__To do__: Below is a listing. Write out exactly its lines between the one holding "Interesting" and the one holding "First, the main", inclusive.

__Given records__:
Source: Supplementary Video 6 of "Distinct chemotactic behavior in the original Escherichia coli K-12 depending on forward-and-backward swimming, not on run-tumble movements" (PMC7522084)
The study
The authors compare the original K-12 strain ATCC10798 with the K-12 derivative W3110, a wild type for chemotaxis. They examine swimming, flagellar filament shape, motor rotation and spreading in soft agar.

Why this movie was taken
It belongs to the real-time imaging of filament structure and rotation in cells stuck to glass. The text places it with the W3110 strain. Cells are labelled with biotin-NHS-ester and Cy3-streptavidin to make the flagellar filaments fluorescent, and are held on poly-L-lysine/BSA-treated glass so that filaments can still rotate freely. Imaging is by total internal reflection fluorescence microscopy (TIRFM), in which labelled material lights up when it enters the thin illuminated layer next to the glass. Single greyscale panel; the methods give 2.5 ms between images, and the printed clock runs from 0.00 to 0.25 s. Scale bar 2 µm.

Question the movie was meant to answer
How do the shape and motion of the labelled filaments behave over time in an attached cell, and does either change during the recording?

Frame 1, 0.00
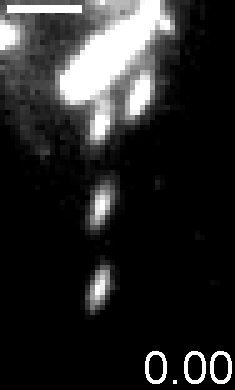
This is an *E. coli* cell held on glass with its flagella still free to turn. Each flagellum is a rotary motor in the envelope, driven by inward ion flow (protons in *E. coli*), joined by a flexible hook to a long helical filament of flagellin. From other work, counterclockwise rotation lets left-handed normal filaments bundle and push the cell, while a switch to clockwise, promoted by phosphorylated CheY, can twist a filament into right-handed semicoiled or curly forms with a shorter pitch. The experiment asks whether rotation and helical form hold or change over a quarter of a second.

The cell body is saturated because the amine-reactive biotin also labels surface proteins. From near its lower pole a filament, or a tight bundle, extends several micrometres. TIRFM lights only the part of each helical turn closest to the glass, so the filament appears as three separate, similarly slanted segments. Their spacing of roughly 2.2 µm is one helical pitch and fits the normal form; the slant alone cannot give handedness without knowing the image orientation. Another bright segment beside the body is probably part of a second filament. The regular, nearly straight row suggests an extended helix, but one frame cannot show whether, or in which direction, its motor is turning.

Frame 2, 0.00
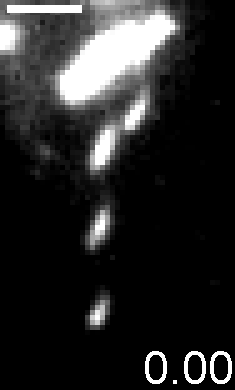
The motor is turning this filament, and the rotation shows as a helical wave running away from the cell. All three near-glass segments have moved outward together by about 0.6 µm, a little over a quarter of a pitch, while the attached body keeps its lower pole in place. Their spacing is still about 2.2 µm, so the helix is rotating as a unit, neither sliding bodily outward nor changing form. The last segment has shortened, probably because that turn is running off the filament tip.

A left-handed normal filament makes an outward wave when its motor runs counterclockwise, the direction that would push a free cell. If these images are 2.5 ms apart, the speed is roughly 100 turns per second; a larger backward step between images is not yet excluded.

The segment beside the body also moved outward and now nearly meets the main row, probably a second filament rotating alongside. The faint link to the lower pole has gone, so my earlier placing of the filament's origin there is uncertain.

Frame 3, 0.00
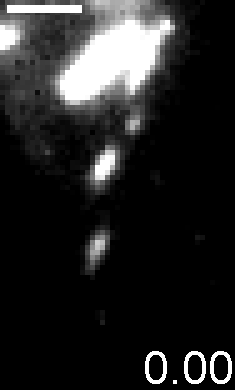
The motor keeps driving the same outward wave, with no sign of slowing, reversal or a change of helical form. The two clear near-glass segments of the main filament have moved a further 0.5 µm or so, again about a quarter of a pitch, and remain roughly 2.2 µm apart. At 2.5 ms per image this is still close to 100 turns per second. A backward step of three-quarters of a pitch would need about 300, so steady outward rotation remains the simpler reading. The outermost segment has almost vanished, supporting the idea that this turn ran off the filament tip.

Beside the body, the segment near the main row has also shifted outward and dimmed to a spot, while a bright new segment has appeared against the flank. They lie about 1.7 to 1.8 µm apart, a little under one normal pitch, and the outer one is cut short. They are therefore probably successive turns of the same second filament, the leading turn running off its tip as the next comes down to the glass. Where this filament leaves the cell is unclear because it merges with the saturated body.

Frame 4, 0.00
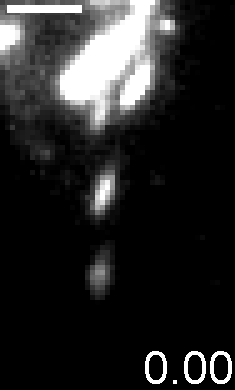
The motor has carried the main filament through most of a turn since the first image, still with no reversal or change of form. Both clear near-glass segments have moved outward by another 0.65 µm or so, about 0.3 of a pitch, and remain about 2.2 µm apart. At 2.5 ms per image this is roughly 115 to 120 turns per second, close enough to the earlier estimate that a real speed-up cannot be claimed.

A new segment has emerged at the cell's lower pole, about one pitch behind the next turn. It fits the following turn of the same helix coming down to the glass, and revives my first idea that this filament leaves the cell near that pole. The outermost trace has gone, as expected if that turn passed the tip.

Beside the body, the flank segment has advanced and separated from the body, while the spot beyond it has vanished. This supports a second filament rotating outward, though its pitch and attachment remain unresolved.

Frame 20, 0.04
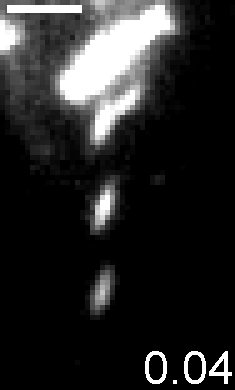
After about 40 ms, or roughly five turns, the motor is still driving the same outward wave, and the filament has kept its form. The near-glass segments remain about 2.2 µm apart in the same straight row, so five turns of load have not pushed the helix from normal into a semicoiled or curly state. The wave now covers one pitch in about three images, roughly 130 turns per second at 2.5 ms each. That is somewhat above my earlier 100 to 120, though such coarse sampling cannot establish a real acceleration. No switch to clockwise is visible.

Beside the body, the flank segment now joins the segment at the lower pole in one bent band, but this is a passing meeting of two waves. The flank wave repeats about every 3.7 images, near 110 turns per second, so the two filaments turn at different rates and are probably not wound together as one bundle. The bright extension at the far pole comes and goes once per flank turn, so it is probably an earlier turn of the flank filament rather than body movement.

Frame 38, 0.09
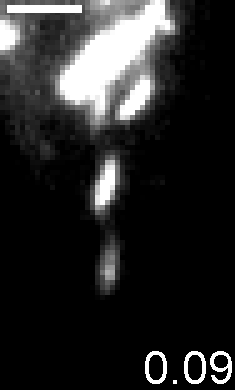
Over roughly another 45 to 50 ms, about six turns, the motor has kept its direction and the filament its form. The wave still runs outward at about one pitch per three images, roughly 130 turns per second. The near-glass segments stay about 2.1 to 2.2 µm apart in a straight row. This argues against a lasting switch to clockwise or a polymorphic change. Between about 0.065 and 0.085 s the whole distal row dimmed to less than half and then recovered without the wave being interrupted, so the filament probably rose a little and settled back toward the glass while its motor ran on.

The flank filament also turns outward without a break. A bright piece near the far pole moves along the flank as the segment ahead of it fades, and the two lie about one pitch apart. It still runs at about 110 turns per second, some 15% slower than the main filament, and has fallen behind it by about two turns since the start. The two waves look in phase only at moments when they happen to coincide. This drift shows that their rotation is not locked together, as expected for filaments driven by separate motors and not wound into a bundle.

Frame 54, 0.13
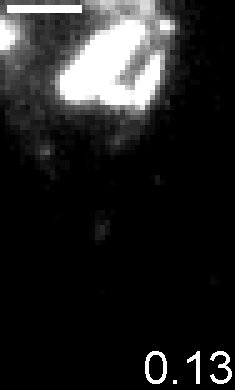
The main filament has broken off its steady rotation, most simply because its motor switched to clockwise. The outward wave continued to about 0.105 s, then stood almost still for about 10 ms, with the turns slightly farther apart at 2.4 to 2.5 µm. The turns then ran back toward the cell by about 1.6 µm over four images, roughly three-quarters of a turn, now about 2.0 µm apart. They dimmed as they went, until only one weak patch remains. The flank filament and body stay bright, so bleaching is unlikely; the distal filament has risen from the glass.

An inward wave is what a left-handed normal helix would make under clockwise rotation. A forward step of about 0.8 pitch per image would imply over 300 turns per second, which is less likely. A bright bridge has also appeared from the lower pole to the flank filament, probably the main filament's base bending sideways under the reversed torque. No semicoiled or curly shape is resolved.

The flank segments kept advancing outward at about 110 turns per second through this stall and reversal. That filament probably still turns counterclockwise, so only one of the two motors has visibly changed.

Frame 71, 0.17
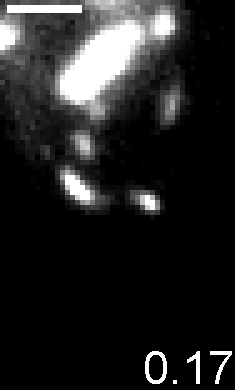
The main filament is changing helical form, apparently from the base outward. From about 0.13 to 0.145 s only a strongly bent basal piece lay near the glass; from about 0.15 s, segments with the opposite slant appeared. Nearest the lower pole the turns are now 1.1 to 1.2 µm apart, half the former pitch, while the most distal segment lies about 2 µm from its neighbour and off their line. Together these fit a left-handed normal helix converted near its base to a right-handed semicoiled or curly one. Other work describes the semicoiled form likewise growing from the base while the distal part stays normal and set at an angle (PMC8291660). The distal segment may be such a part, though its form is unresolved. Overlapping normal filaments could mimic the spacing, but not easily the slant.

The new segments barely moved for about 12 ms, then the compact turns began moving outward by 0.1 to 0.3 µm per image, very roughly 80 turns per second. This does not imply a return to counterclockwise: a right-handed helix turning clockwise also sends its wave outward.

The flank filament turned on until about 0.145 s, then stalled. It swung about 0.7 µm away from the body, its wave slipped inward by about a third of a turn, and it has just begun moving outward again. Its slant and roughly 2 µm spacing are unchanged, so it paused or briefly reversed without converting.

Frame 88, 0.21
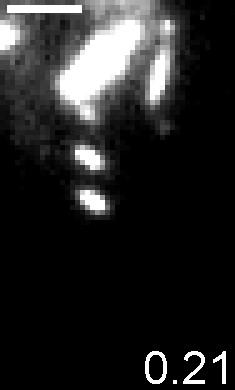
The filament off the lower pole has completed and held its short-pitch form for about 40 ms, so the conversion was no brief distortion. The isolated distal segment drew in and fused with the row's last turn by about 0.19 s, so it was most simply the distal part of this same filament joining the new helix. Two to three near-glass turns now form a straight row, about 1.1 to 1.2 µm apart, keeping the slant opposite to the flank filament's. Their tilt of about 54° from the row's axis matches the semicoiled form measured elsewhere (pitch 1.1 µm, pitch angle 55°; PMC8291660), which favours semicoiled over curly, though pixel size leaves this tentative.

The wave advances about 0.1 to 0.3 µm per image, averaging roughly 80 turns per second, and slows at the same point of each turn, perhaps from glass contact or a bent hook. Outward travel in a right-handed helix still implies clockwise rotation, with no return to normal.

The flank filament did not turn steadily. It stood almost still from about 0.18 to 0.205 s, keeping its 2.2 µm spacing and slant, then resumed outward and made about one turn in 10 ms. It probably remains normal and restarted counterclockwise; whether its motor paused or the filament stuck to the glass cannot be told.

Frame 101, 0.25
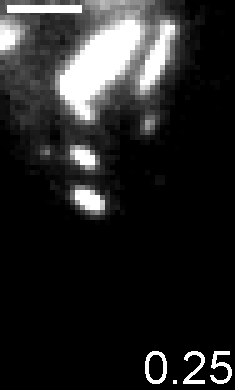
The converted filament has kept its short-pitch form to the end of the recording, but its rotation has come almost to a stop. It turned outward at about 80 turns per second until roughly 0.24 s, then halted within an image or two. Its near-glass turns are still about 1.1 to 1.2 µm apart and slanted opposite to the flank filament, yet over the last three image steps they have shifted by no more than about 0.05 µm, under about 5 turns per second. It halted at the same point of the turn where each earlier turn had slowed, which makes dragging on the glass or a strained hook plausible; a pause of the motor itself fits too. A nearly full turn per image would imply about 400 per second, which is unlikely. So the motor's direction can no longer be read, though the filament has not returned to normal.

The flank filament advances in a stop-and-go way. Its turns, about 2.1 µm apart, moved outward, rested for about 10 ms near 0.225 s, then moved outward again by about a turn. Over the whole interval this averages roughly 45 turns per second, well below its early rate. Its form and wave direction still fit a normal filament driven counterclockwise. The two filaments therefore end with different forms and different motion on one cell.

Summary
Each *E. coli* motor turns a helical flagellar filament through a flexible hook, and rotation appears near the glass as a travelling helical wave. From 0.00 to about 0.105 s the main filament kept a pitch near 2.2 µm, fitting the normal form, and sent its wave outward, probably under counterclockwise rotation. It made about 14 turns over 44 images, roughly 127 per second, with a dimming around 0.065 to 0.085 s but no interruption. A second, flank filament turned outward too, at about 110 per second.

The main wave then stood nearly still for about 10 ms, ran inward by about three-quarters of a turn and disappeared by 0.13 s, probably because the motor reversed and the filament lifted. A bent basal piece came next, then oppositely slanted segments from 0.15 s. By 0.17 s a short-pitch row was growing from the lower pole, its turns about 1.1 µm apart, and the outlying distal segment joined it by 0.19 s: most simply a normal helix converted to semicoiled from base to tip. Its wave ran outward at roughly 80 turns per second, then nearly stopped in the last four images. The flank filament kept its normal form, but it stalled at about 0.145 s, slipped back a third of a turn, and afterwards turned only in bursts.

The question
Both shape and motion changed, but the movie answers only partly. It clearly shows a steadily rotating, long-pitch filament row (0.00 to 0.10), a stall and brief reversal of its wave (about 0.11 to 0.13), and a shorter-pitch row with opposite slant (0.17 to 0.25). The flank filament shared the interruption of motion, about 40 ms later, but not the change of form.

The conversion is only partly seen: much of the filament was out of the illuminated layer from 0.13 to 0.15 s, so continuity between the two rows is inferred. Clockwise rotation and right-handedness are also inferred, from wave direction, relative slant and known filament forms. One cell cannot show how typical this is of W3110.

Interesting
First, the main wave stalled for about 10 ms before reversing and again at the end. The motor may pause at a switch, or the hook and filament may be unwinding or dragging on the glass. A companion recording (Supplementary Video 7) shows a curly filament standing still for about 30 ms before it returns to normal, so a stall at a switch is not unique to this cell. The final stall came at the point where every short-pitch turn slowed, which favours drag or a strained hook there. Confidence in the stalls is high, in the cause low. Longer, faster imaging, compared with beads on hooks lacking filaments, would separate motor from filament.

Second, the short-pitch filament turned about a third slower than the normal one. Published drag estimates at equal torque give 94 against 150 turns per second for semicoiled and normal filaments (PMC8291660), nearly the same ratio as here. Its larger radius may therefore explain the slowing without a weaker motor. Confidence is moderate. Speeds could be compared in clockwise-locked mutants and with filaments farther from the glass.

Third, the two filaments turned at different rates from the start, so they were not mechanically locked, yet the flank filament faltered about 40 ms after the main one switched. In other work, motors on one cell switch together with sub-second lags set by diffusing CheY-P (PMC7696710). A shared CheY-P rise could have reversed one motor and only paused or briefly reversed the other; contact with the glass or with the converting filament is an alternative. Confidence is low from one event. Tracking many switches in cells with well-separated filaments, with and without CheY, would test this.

__Solution to the exercise__:
Interesting
First, the main wave stalled for about 10 ms before reversing and again at the end. The motor may pause at a switch, or the hook and filament may be unwinding or dragging on the glass. A companion recording (Supplementary Video 7) shows a curly filament standing still for about 30 ms before it returns to normal, so a stall at a switch is not unique to this cell. The final stall came at the point where every short-pitch turn slowed, which favours drag or a strained hook there. Confidence in the stalls is high, in the cause low. Longer, faster imaging, compared with beads on hooks lacking filaments, would separate motor from filament.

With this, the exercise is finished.